Source.: RFC 2046, clause 4.1, available e.g. at
http://www.mhonarc.org/~ehood/MIME/2046/rfc2046.html#4.1
Thus, anything delivered with Internet message headers indicating it as
"text" (in the media type sense) MUST use CR LF for line breaks. Of course,
"MUST" is to be understood as a normative requirement; you might be able to
violate it without serious consequences. In practice, programs tend to be
more permissive, accepting a lone CR or a lone LF as line break as well, and
this has been explicitly specified for some subtypes, such as text/html, see
http://www.w3.org/TR/html401/struct/text.html#didx-line_break
Short answer:
Since UTF-8 is nothing but an extension of ASCII, it inherits
all the historic mess that ASCII already had with regard
line termination and other control characters.
Honest answer:
The IMHO proper way to terminate a plain-text line is LF, the
convention that Unix always had used and that MacOS has switched
to in more recent years. Sadly, Microsoft and some IETF protocols
continue to prefix each LF with a technically completely
unnecessary CR byte, for no practical reason whatsoever.

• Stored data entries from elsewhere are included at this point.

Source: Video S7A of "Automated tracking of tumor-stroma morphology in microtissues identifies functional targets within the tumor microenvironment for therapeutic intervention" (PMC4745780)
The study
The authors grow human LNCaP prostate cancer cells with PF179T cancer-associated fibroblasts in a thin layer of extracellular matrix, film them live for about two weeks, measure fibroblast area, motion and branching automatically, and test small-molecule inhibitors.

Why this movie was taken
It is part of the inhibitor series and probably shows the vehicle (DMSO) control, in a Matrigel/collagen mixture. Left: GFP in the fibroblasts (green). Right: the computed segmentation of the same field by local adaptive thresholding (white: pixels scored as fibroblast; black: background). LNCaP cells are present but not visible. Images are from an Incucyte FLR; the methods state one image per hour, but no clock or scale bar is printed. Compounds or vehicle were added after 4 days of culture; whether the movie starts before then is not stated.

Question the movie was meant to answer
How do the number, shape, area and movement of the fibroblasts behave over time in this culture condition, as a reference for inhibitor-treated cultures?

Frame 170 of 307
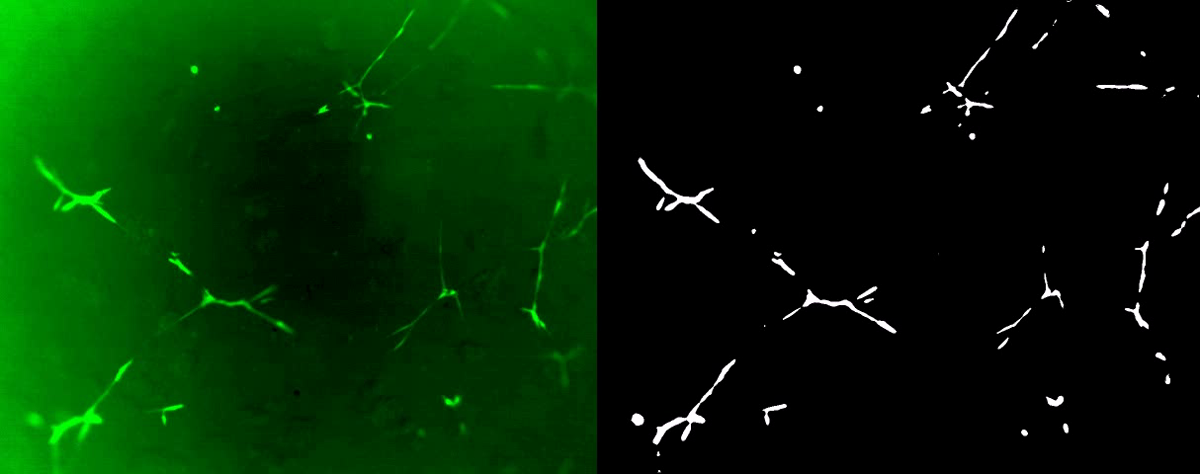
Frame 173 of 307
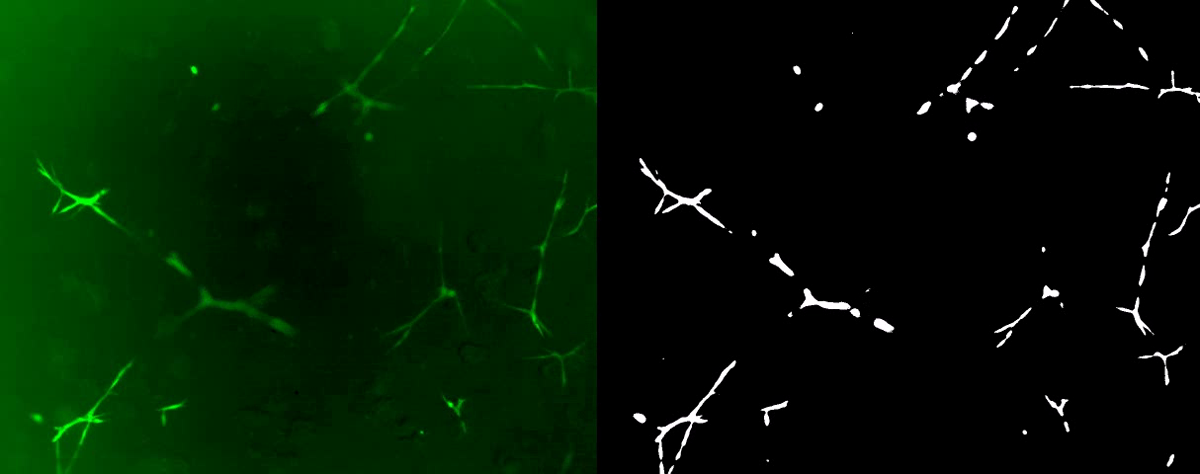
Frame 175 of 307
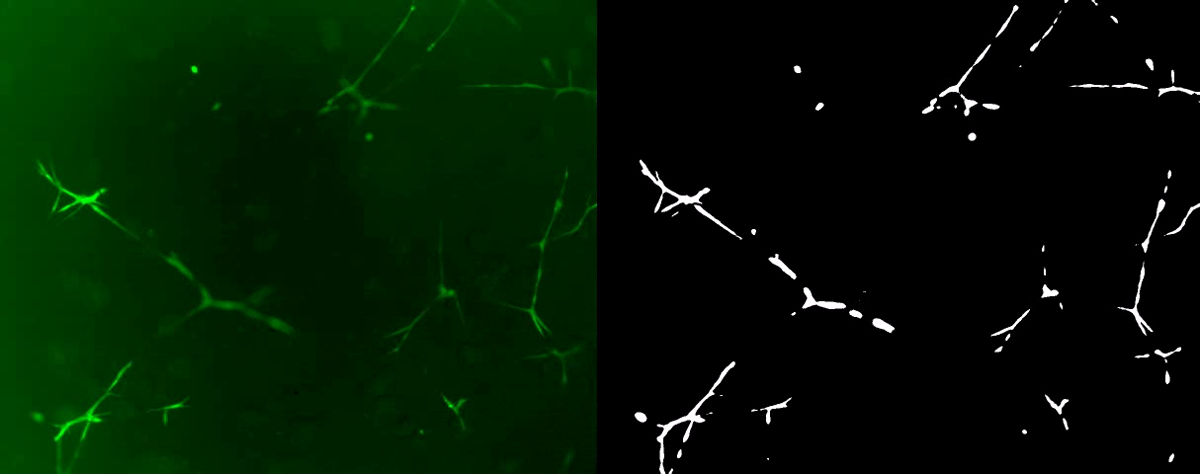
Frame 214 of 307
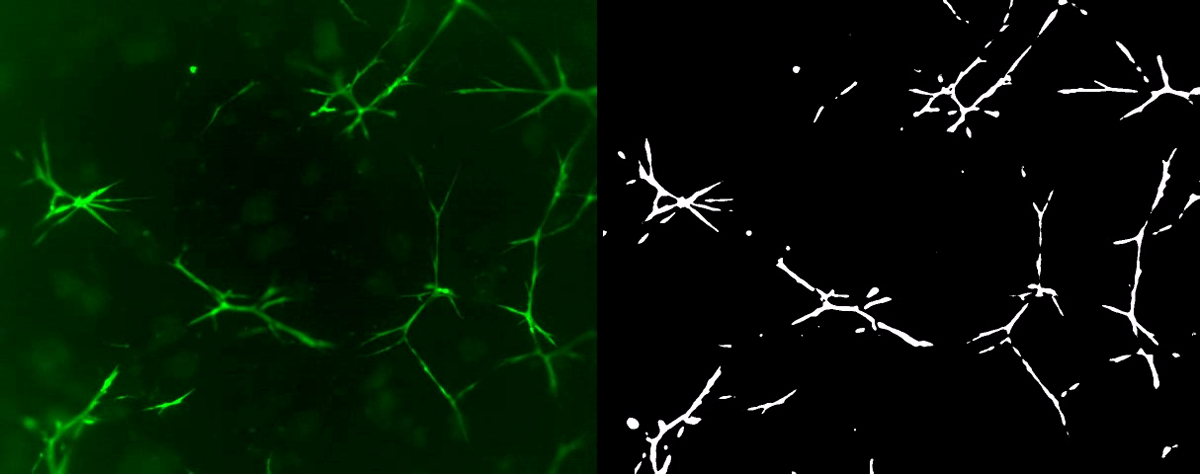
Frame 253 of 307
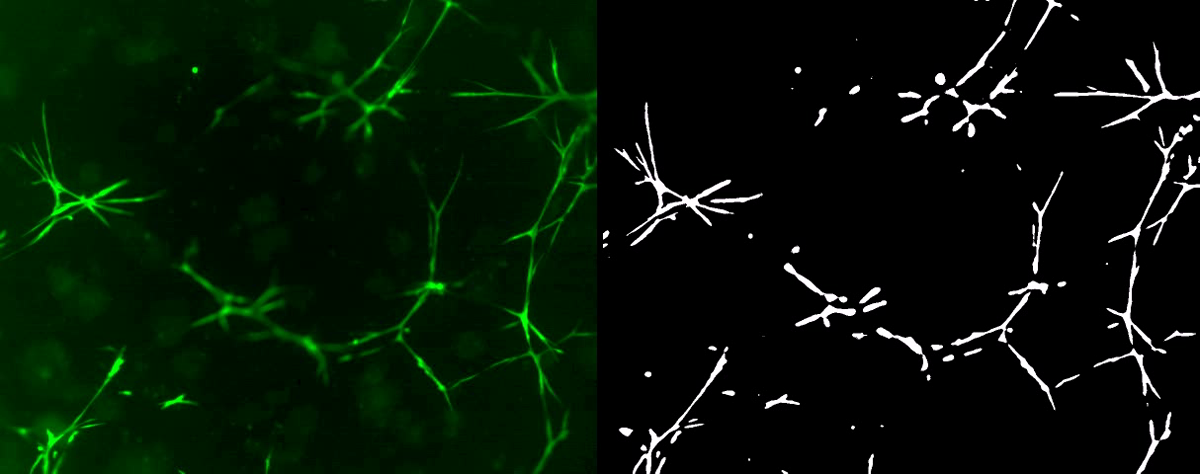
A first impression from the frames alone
A cell rounds at one medium disturbance, stays compact for about four days, and respreads soon after the next. Seen: the cell is triangular with a faint tail at frame 168, is a smooth dot by 170, stays compact with only small irregularities (for example near 202-214), and sprouts tips from about 275, becoming a spindle by 307. The frame 267 haze jump precedes respreading by about eight frames. Established: earlier isolated compact cells in this movie often lost GFP. Inference: this may be a reversible dormant state that fresh medium or mechanical perturbation helps release. It shows that long-lasting roundness is not equivalent to death. With one cell, timing could be chance.

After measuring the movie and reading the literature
Round fibroblast re-spreads after about four days
One fluorescent fibroblast drew in its arms, stayed a small ball for about four days, and grew arms again six frames after what was probably a routine change of culture medium, but this single case cannot show that the new medium woke it.

What cannot be tested comes first. Whether fresh medium releases round fibroblasts needs logged changes, mock handling and replicate wells; whether the cell was dormant needs a cell-cycle marker. None exists here. What follows concerns one cell.

A fibroblast in a soft gel can pull in its arms and look like a dying ball. The first reader saw one such cell stay round between two disturbances and then spread again. The cell is real and was followed frame by frame.

The disturbances are sudden rises in green background at frames 4, 97, 169-170 and 267. Their spacing matches the stated medium-change schedule, and three of three other wells opened jump at about the same frames. Medium change is therefore a strong inference.

At frame 169 the cell became a smooth dot. It stayed compact for about 103 frames, with small protrusions at 178 and 201-211. Its first new process appeared at frame 273, six frames after the last disturbance, and it had three to four processes by 286-290. The track is continuous. In this one case, being round for days was not death.

The story of rounding at one change and release at the next needs correcting. The cell had already contracted at about 145-162, with nothing disturbing the well, and re-extended briefly at 163-167; the event at 169 removed that extension. Its neighbour also became a dot at 169 but was spreading by 184-193. So two of two cells examined retracted at 169, and they recovered at very different times.

The evidence on release is mixed. For it: the timing after 267, regrowth from about 105 after the 97 event, rising field area after each event, and higher raw onset counts soon after events in s014, where segmentation is unstable. Against it: no lasting release after 169; of three compact objects at 267, one clearly respread, one stayed compact and one was too blurred; and main-movie onsets were not clustered after events, 2 in 242 at-risk cell-frames against 10 in 883. That test missed this very cell. A compact cell in s014 did not respread after 169, though that well is probably inhibitor-treated.

The source figures opened, 2 and 5, plot well-level curves, and the passages and captions read do not mention this; supplementary figure images were not opened. Spreading of rounded fibroblasts in collagen within hours is known (PMC2764386), as is respreading of fibroblast spheroids after days (PMC5511858). This is a clear but ordinary single-cell example, useful as a caution against scoring every compact cell as dead.

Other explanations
1. Fresh medium or serum at 267 triggered respreading (about 28%). For: sprouting 6 frames after the event, after about 50 nearly featureless frames; regrowth also began roughly 10 frames after 97; field area rose after each event (20-39 frames after versus the 10 before: 3263 to 4838, 6727 to 10774, 17884 to 19784), although area also rises between events; raw onset counts in s014 were higher soon after events (5 in 298 versus 9 in 1124), with unstable segmentation. Against: no lasting release after 169; protrusions with no event (163-167, 201-211); of three compact objects at 267, 1 clearly respread, (54,454) stayed compact and (332,77) is too blurred to score; main-movie onsets 2 in 242 at-risk cell-frames at 0-14 frames after events versus 10 in 883 at 30-100. By inference a random onset in 173-307 would fall within 6 frames of 267 about 5% of the time, and the case was picked after the fact.
2. Gel movement or a cue from the neighbouring spindle (about 10%). For: the cell shifted about 2 px at 267 and its first process pointed towards the neighbour. Against: the neighbour already reached towards it at 222-240 without effect.
3. Dormancy in the cell-cycle sense (below 5% as something this movie can show): no marker; compact shape is not dormancy.
4. Haze, threshold or focus artefact (below 3%): haze lowers measured area at event frames, but the cell stayed compact and sharp long after, and shape relative to its own peak agrees.
5. Replacement or overlap by another cell (below 3%): continuous track from 169.
6. Mitotic rounding (below 1%): about 100 frames is far too long, and no second cell separated.

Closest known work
Nearest opened: PMC2764386 (keyword passages). Ocular fibroblasts in collagen start rounded, extend and retract processes, and reach full spread by about 6 h. Same: round-to-stellate spreading with repeated protrusion and retraction. Differs: freshly embedded cells, no multi-day round phase, no medium change.
PMC5511858 (keyword passages): myofibroblast spheroids kept 96 or 216 h on agar revert to adhesion and spreading when replated, and it cites reversible nemosis and quiescence in spheroids. Same: viable non-spread fibroblasts respread after days. Differs: multicellular spheroids, transferred by hand.
What is left as new: only that one isolated CAF inside one mixed-matrix co-culture did this in place.
PMC4745780 (source, opened): round in Matrigel, elongated with collagen.
PMC3773009: tried, not in the open collection, not used.

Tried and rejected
Onset statistics: no enrichment in the main movie; higher raw counts soon after events in s014, but several onsets lie where its background and segmentation are unstable (168, 176, 179). The detector did not report the target's own onset, so it lacks a positive control and neither result carries much weight.
Gallery of compact cells: after 97, (321,87) elongated about 18 frames later; (202,202) and (232,282) disappeared between 96 and 97; (297,83) was lost by about 12 frames; others lie in blurred or crowded places. At 169 the second compact object, (419,433), faded without respreading. Mixed fates.
Field area after events: reported above; confounded by haze, debris and steady growth, especially in the inhibitor wells.
Mitosis, replacement, duplicated frames (none found) and focus were considered and rejected.

CRs should be ignored and gradually phased out, if just to
save memory and bandwidth and rid numerous protocols and APIs
of the otherwise unnecessary (and dangerous!) distinction
between text and binary files.
The LINE SEPARATOR and PARAGRAPH SEPARATOR characters that
Unicode added seem not to be used in practice. I have yet to
encounter one of them in the wild and I increasingly believe
that they will suffer the exact same fate as most of the
C0/C1 ASCII control characters did, namely become still-born
design-by-committee inventions that continue to waste precious
code space and confuse developers to this day.
Markus
--
Markus Kuhn, Computer Laboratory, University of Cambridge
http://www.cl.cam.ac.uk/~mgk25/ || CB3 0FD, Great Britain
That is correct.
http://java.sun.com/docs/books/jls/third_edition/html/lexical.html#3.10.6
> This is somewhat obscure (since the operating system need not use such
> a convention) and reflects lack of rigorous standardization of the
> language.
I don't think that is the reason. To pick another language, although
the C standard allows \n to be something other than U+000A, I believe
it is mostly very old C compilers (1980's vintage, especially for
MacOS) which do so. Especially in today's networked environment,
where you often generate text on one operating system and send it to
another (either immediately or later), having \n vary based on
operating system creates as many problems as it solves. (Having a way
to write a text file using the operating system conventions is a
different matter, via mechanisms like the C text-mode fopen or Java's
line.separator system property).
My recommendation would be to use U+000A whenever you can, which is
most of the time. This is the native convention for MacOS X and Unix,
and even on Windows, the vast majority of programs can cope.